By laws both state and federal, subsistence fisheries are mandated a legal priority, but the state has sometimes ignored that. When a weak run of Chinook salmon was forecast for  the Copper River in 2017, the state put limits on subsistence fishermen in river to in order to provide greater fishing opportunity for commercial fishermen off the mouth of the river.

The Board has regularly come under fire for its commercial slant.

“It is contentious,” Johnson admitted.

It has only become more so as Alaska has grown from a territory of 225,000 residents with many commercial fishermen to today’s state of 740,000 with comparatively few commercial fishermen.

A warmer ocean and better salmon management has helped the state grow the salmon harvest from 41 million per year in the 1950s to more than 200 million per year over the last five years, but that hasn’t quieted disputes over who gets to catch them.

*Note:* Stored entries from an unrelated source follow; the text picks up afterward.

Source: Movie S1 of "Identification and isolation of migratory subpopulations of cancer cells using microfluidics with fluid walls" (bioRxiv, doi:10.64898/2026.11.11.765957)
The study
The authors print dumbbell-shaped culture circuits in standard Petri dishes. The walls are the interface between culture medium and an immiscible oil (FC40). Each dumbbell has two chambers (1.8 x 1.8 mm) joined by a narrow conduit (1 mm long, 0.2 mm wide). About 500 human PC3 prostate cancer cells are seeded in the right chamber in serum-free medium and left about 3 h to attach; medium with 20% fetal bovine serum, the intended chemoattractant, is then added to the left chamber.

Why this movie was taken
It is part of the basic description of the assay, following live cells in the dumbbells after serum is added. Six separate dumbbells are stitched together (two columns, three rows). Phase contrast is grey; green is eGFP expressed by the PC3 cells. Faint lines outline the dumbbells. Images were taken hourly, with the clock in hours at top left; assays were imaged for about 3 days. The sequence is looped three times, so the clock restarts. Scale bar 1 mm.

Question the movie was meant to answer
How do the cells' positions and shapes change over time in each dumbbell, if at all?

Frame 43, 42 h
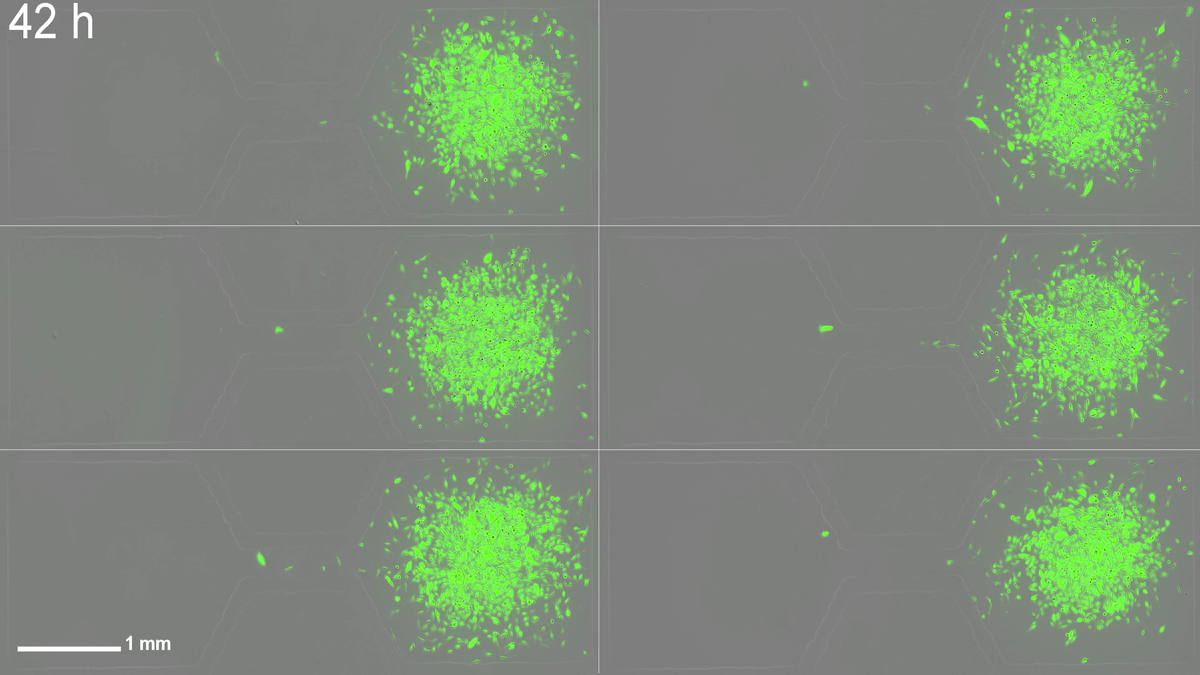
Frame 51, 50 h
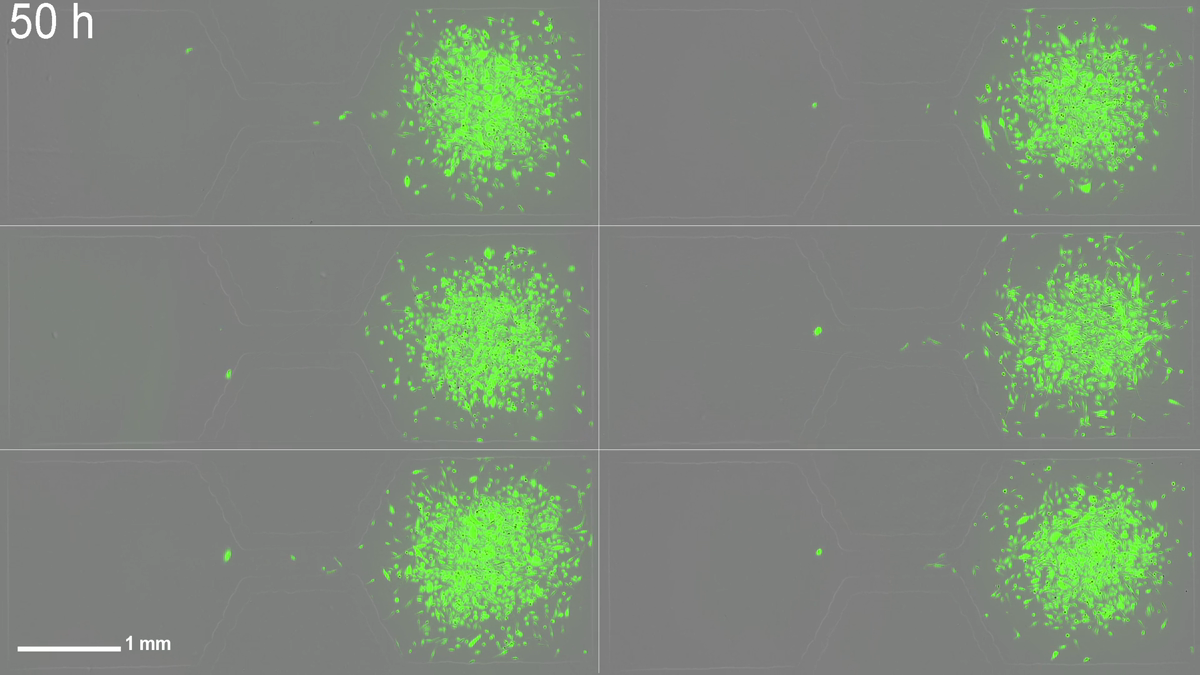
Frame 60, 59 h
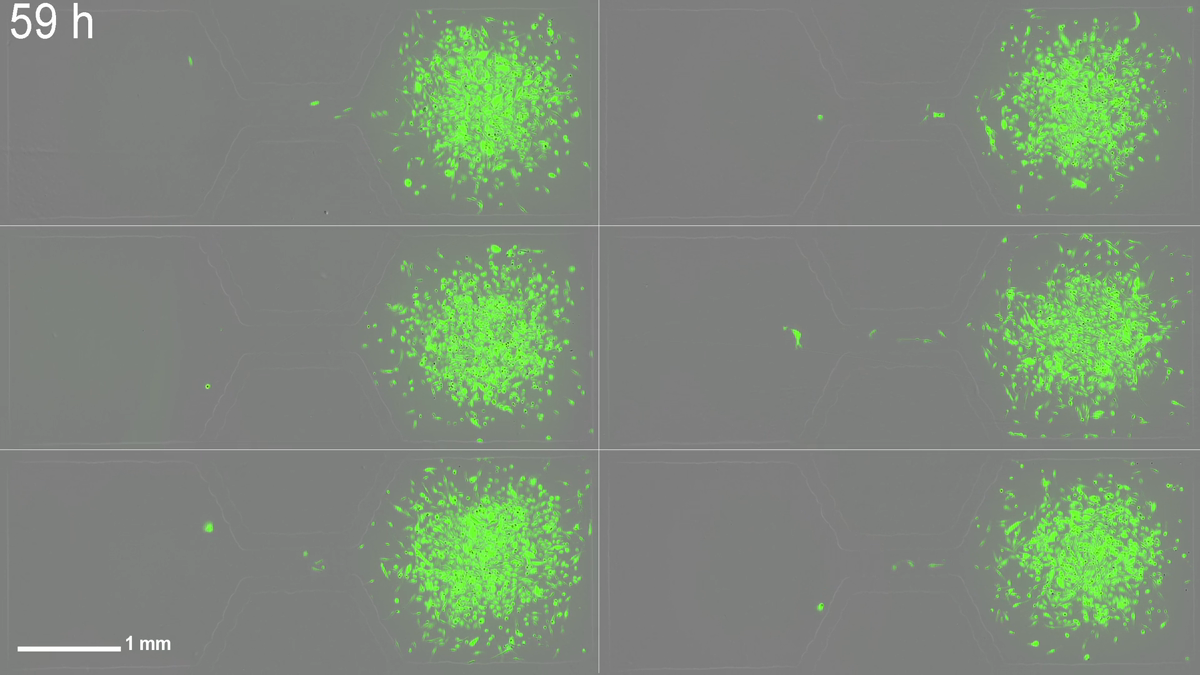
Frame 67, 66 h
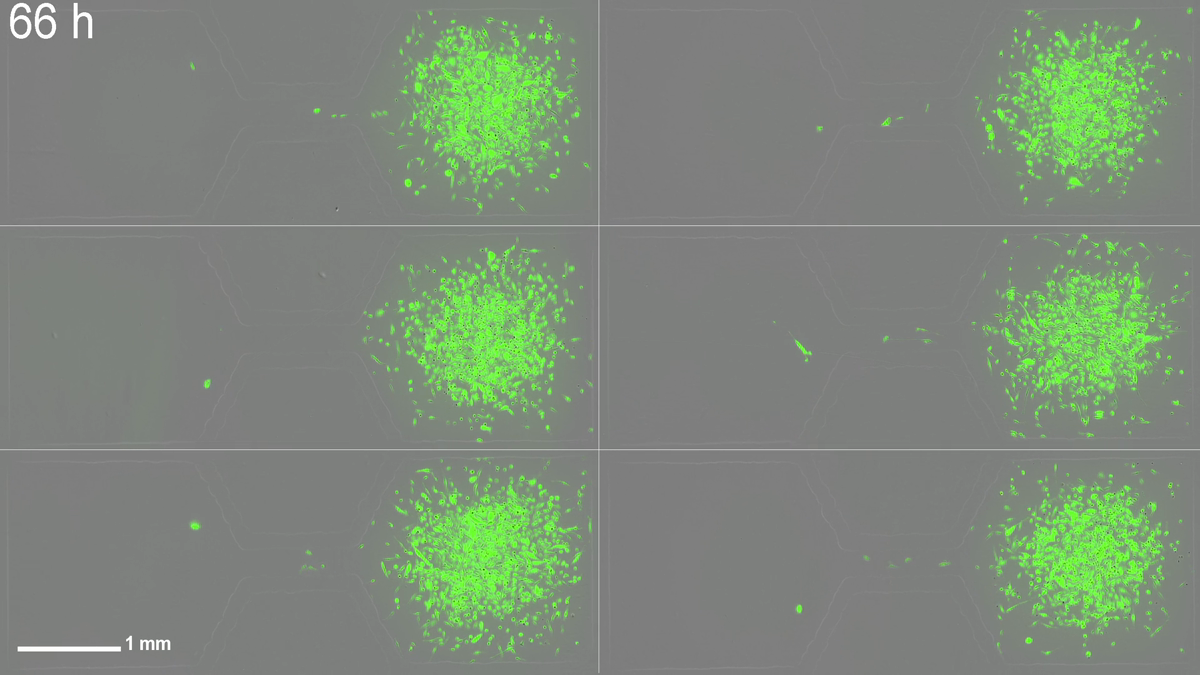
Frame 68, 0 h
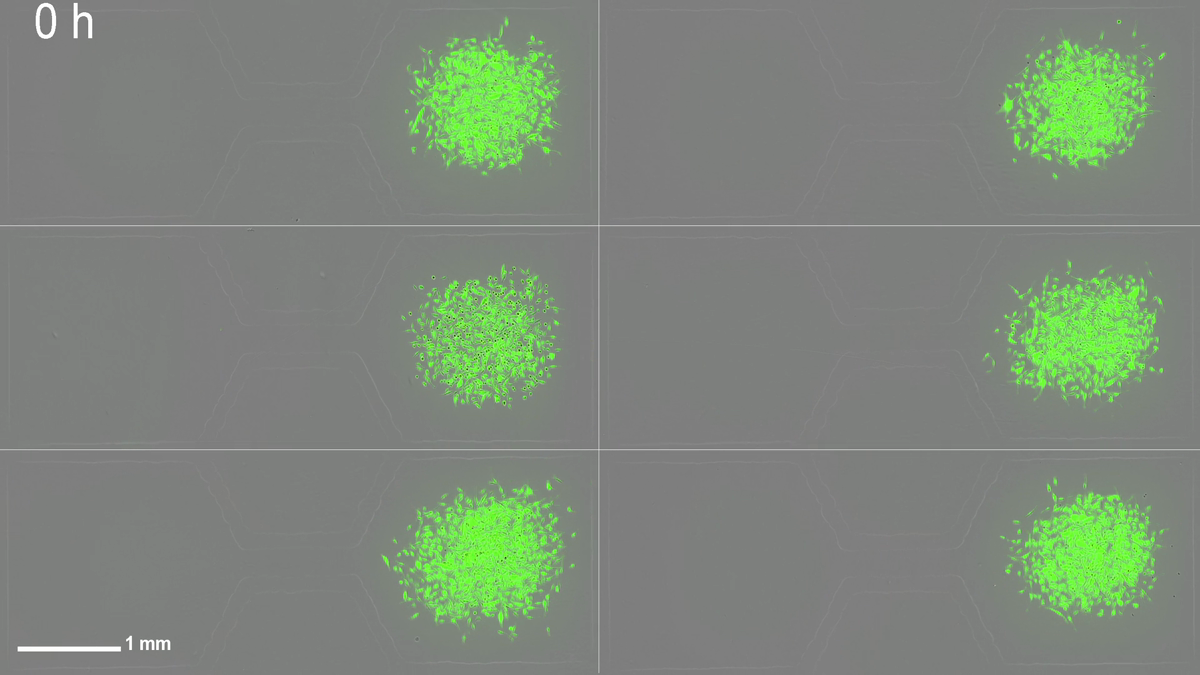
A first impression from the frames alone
Near-simultaneous arrest of patch cells while some conduit cells keep crawling. Seen: edge cells shift about 20 µm/h before 40 h, 5-16 µm/h in the 42-50 h interval and 3-7 µm/h or less afterwards, with outlines held for hours, while the bright top-right cell in the conduit still makes about 70 µm/h at 59-66 h. Edge cells have free substrate in front of them, so simple jamming does not explain why they stop. Inference: a density-dependent change in a small closed volume (nutrient depletion, acid, waste or a secreted inhibitor) that is strongest near the patch; fading serum or phototoxicity are alternatives.

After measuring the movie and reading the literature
Crowded cancer cells stop crawling after two days
In all six tiny culture chambers filmed, the crowded prostate cancer cells nearly stop crawling by about two days, while escaped cells are still moving in five of the six; spent medium is the likeliest cause but was not tested.

The cause was not tested: no available movie or figure varies medium, volume or density while following speed, and no independent dumbbell could be measured, because S2, S3 and S6 repeat four of the six already in Movie S1. S4, the remaining possibility, failed its positive control and showed no slowing in its middle dumbbell.

What is seen is that PC3 cells in 6 of 6 seeded patches nearly stop. Hour-to-hour change in the patch falls 2.7- to 7.4-fold between 24-30 h and 54-60 h, well above codec noise from the second loop. Isolated rim cells drop from 15-24 um/h to 2-6 um/h, with half-times from 41 h (bottom left) to 50 h (top right). Dense core and sparse rim stop within about three hours of each other in both dumbbells tested, so crowding is not enough. Isolated cells become rounder in the same two.

The contrast with escaped cells is weaker than the first reader thought. Lead cells still crawl above 20 um/h at 58-66 h in 4 of 6, but 5 of 6 are slower than at 20-40 h and two stop beyond the conduit. Outside cells remain clearly faster than rim cells in 5 of 6. In the magnified dumbbells conduit cells kept about 54-70% of their earlier speed and chamber-rest cells about 16-24%, on few conduit links. Conduit numbers continue to rise in 4 of 6 after 44 h, so I withdraw any claim that escape ends with the arrest.

The best explanation, at about even odds, is spent or fouled medium: about 500 unfed cells in about 150 nL, a shared stop across core and rim, and population decline at that volume in Fig S7. Against it, arrest time does not track patch area significantly (rho -0.64, p=0.17, n=6), the second dumbbell to stop has among the least area, and Fig S7's larger volume also raises the conduit. Selection with general slowing, serum lack and light dose remain open; oxygen lack is unlikely under FC40.

The paper does not report the arrest in what I read; Figs 3-6, S5, S6 and S7 were checked. It does say small volume limits proliferation. Glucose withdrawal is already known to slow breast cancer cells (PMC9345370). What is left is a timing in six dumbbells and a caution that 'non-migratory' cells may include cells stopped by their surroundings. Exchanging the right-chamber medium at 50 h, with and without serum, would decide it.

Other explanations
Selection of motile cells plus a general slowing with time, about 20%: leads were fast from the start and 5 of 6 slow as well, so the contrast may be a higher starting speed. Against: chamber-rest cells keep about 16-24% of their 30-40 h speed while conduit cells keep about 54-70% in MR and BR, on few conduit links.
Lack of serum in the right chamber, about 15%: fits position; Fig S6 shows BSA held on the left at 3 d and a gradient calculated to last about 9 d. Against: patch cells crawl normally for 40 h in it, so a delayed effect is needed.
Light dose or time on stage, about 8%: cannot be excluded since escaped cells also slow. Against: half-times 9 h apart and 4 of 6 leads still moving; Fig S7 reports entries and totals, not speed, under the same hourly imaging.
Oxygen lack, under 5%: FC40 has high oxygen solubility and diffusivity.
Evaporation or osmolarity, under 5%: water solubility in FC40 about 7 ppm; not measured.
Jamming alone, under 3%: free rim cells stop with the core.
Codec or repeated frames: excluded. Dumbbells may come from different dishes or days, so clock offsets may explain part of the 9 h spread.

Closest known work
Nearest: PMC9345370 (opened, passages): removing glucose strongly lowers breast cancer cell motility; glucose or lactate restores it. Same: fuel loss slows cancer cells. Differs: imposed by medium swap in wound assays, other cells. Left as new here: only the timing (half-times 41-50 h, 6 of 6) and the contrast with escaped cells in one circuit, cause unproven.
PMC8981459 (opened, passages): under-oil culture; volume changes nutrients and metabolites, long cultures need medium changes. No motility arrest seen in those passages.
PMC11198392 (opened, passages): fluid-wall dumbbells, neurons, half the medium changed every 48 h. No arrest seen.
PMC7709972 (opened, passages): continuous feeding of fluid-wall chambers. No arrest seen.
PMC7753121 (title and abstract opening only): lactic acidosis and motility arrest in T cells; a lead, not a test.

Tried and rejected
Closing escape window: rejected, conduit counts rise from 40-44 to 60-66 h in TL 1.0 to 2.4, TR 1.0 to 2.1, MR 2.4 to 3.3, BR 0.8 to 3.6; not in ML or BL. Escaped cells exempt: rejected, 5 of 6 leads slow and 2 stop. Density sets the time: direction right, not significant. Graded arrest along the patch: left-facing cells are faster late in 4 dumbbells but mostly also early. S4 as extra dumbbells: positive control failed, discarded. S2, S3, S6 as repeats: same dumbbells. Mass death: green area does not fall and dark pixels do not rise consistently (MR 17 to 14, BR 16 to 29), but dying and quiescent cells cannot be separated. Drift and codec: controlled. Not possible: speed at other volumes, densities, no serum or after medium exchange. Literature searches covered titles and abstracts only.

A small minority of commercial fishermen harvesting more than 98 percent of the state’s fish and wildlife resources with noncommercial interests getting the scraps inevitably causes resentment.

A “very small percentage of resources…are being harvested for subsistence and personal use,” Fish and Game’s Meredith Marchioni concluded after analyzing statewide harvests. “Commercial fishing takes 98.3 percent of all harvested resources in Alaska. Subsistence and personal use take 1.1 percent and sport harvest takes 0.6 percent.”

Tensions were only heightened by departing Gov. Bill Walker’s naming a former commercial fisherman to head Fish and Game, an agency historically run by biologists trained in the environmental sciences; appointing to the Fish Board the executive director of a Cook Inlet fishing lobby who claimed to be living in Alaska while also living in Montana; and embracing commercial fishermen in the Inlet – the site of the most contentious fishery in the state – to the chagrin of non-commercial fishermen.

Commercial fishermen are now a panic about the election of Republican Mike Dunleavy as the state’s new governor. Dunleavy is a resident of the Matanuska-Susitna Borough, which has for years been warring with Inlet commercial fishermen who intercept hundreds of thousands of salmon bound for tributaries to the Susitna and Matanuska rivers.

Dunleavy angered commercial fishermen when he failed to attend a fisheries debate in Kodiak. And with Walker having set a new standard for gubernatorial messing in salmon management, commercial interest have legitimate concerns to worry, although the battles over salmon in Alaska are largely localized to a few small areas, most notably Cook Inlet.

The Fish Board is a rather unique panel set up by the early Alaska Legislature to try to remove politics from salmon management. Board members are appointed by the governor, but must be approved the Legislature.

Over the years, the Board has had greater or lesser success at working out compromises between various salmon-interests groups, but compromises that satisfy everyone have been hard to come by.